Rather than thinking about AI as a single feature, I approached it as a decision-support system. Each role in the translation workflow made fundamentally different decisions, which meant each required a different level of transparency. Translators needed immediate confidence signals while editing, reviewers needed visibility into how translations evolved over time, and project managers needed meaningful indicators of delivery risk. Designing around these decision points ensured AI complemented human expertise instead of overwhelming it with unnecessary information.
Impact
By bringing translation, collaboration, and quality assurance into a single workflow, Catch reduced friction across the entire translation experience and increased confidence in AI-assisted work.
Making AI confidence transparent through Translation Memory allowed linguists to distinguish between suggestions that needed review and those they could trust, reducing unnecessary editing without sacrificing quality.
Instead of asking users to provide explicit feedback, corrections became part of the natural editing workflow, creating a continuous feedback loop that improved both the product experience and the machine learning model.

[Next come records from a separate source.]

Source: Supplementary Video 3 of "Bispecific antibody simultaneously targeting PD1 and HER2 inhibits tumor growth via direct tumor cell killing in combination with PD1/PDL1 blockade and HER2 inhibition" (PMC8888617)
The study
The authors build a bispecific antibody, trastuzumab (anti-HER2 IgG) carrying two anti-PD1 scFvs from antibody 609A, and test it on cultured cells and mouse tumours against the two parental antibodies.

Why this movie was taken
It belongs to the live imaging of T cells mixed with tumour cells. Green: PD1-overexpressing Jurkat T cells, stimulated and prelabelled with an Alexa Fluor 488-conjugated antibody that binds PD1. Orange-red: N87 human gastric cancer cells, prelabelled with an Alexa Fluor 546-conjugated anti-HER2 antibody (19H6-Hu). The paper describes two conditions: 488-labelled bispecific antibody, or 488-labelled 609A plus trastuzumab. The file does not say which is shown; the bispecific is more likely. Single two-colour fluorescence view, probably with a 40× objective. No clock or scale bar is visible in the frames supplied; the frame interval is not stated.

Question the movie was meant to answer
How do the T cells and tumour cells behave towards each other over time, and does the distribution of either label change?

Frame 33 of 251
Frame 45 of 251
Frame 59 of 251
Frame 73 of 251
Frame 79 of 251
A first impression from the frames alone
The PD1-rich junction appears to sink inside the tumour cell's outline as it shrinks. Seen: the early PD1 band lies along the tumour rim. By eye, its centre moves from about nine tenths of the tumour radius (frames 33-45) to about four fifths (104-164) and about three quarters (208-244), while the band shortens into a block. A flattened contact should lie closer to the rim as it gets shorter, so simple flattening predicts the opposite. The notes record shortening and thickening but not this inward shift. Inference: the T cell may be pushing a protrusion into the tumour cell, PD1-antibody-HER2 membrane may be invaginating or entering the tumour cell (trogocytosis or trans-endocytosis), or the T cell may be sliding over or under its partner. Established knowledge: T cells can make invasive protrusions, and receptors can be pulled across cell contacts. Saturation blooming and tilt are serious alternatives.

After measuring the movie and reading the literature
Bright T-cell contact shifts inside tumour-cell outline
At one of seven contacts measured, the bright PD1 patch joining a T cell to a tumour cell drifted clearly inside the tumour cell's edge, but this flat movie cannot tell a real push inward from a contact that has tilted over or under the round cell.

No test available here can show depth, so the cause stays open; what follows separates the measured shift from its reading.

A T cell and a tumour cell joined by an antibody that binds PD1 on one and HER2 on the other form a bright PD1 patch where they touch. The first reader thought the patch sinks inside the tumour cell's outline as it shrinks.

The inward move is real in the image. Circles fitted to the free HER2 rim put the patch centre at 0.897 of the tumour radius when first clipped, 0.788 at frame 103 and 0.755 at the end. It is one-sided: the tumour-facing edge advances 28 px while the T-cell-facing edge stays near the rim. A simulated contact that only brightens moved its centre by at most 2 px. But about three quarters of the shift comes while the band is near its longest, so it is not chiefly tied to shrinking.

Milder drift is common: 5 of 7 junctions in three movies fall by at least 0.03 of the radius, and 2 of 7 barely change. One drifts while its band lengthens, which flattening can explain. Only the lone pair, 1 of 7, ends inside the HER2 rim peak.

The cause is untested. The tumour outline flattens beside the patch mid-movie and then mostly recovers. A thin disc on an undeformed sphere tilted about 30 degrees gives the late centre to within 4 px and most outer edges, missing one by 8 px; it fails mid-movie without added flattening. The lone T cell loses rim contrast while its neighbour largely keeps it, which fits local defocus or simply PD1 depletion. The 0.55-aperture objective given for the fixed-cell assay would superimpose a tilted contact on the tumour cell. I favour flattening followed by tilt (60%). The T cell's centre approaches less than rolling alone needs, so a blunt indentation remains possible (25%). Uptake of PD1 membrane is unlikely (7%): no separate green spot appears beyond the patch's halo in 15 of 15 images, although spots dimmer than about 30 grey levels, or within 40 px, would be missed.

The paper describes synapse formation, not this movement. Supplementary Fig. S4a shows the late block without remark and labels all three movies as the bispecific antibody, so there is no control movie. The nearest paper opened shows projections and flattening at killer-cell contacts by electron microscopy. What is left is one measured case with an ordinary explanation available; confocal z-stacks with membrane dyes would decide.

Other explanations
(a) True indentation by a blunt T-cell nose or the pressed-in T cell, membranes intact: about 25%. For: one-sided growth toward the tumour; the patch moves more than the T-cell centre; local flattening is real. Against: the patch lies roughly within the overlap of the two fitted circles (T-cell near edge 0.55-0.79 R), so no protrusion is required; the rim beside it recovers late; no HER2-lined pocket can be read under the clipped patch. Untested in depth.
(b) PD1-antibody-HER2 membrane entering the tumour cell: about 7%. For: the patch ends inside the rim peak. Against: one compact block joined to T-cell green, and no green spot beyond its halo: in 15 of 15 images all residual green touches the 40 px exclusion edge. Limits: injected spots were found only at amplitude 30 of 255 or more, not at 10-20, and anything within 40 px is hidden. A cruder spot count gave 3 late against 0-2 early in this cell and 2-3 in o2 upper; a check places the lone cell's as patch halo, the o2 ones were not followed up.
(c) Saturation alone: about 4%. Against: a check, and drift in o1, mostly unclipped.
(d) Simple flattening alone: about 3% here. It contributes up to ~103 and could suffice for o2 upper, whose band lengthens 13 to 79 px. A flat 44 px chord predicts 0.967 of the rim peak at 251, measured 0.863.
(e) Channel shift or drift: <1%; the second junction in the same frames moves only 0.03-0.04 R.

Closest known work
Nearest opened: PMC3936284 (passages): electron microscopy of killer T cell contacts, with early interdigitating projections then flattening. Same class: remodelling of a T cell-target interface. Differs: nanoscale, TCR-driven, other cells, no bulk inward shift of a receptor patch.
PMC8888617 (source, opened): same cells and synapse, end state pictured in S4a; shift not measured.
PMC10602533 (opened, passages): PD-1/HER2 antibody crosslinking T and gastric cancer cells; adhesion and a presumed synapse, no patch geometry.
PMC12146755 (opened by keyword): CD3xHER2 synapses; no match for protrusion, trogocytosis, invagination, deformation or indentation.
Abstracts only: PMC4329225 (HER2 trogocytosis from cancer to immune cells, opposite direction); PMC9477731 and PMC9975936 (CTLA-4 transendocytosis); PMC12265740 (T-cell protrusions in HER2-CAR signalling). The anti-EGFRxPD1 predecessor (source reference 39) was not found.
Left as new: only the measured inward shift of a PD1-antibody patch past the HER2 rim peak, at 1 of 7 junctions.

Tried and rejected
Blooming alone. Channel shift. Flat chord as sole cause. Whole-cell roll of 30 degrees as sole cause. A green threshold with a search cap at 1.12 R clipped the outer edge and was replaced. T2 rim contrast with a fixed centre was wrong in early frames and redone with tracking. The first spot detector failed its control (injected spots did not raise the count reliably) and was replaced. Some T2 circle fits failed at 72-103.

Segment History and contextual Comments gave project managers visibility into translation decisions without interrupting linguists, reducing unnecessary communication while improving collaboration.
Catch became Lengoo's primary platform for enterprise translation, fundamentally changing how translators, reviewers, and project managers collaborated with AI. The impact wasn't driven by a single feature, but by a series of product decisions that made AI more transparent, collaboration more connected, and quality assurance part of the everyday workflow.
Learnings & key takeaways
Catch became the primary delivery platform for Lengoo's enterprise customers and established the foundation for a more scalable, AI-assisted translation workflow. Beyond the measurable improvements in efficiency and collaboration, the project fundamentally changed how the company captured and learned from human expertise, turning everyday translation work into a continuous feedback loop for improving machine learning.
For me, the project reinforced that designing AI products isn't about maximizing automation. It's about helping people understand, trust, and collaborate with intelligent systems in ways that make both the human and the technology better over time. That principle continues to shape how I approach AI-powered products today.
Before Catch, I thought the success of an AI product depended primarily on the quality of the model. This project taught me that trust is ultimately a design challenge. Giving users visibility into uncertainty, context, and decision history proved far more effective than trying to make AI feel invisible.
The most valuable outcome wasn't replacing human work with automation. It was designing a system where AI handled repetitive tasks while people remained responsible for judgment, creativity, and quality. When AI and human expertise complement each other, both become more effective.
The most valuable outcome of Catch wasn't building a translation platform. It was learning how thoughtful design can transform AI from a tool people use into a partner they trust. That experience fundamentally changed how I approach AI products today. Rather than asking "How can AI automate this?", I now ask "How can design help people understand, trust, and collaborate with AI?" It's a mindset I continue to bring to every AI-powered product I design.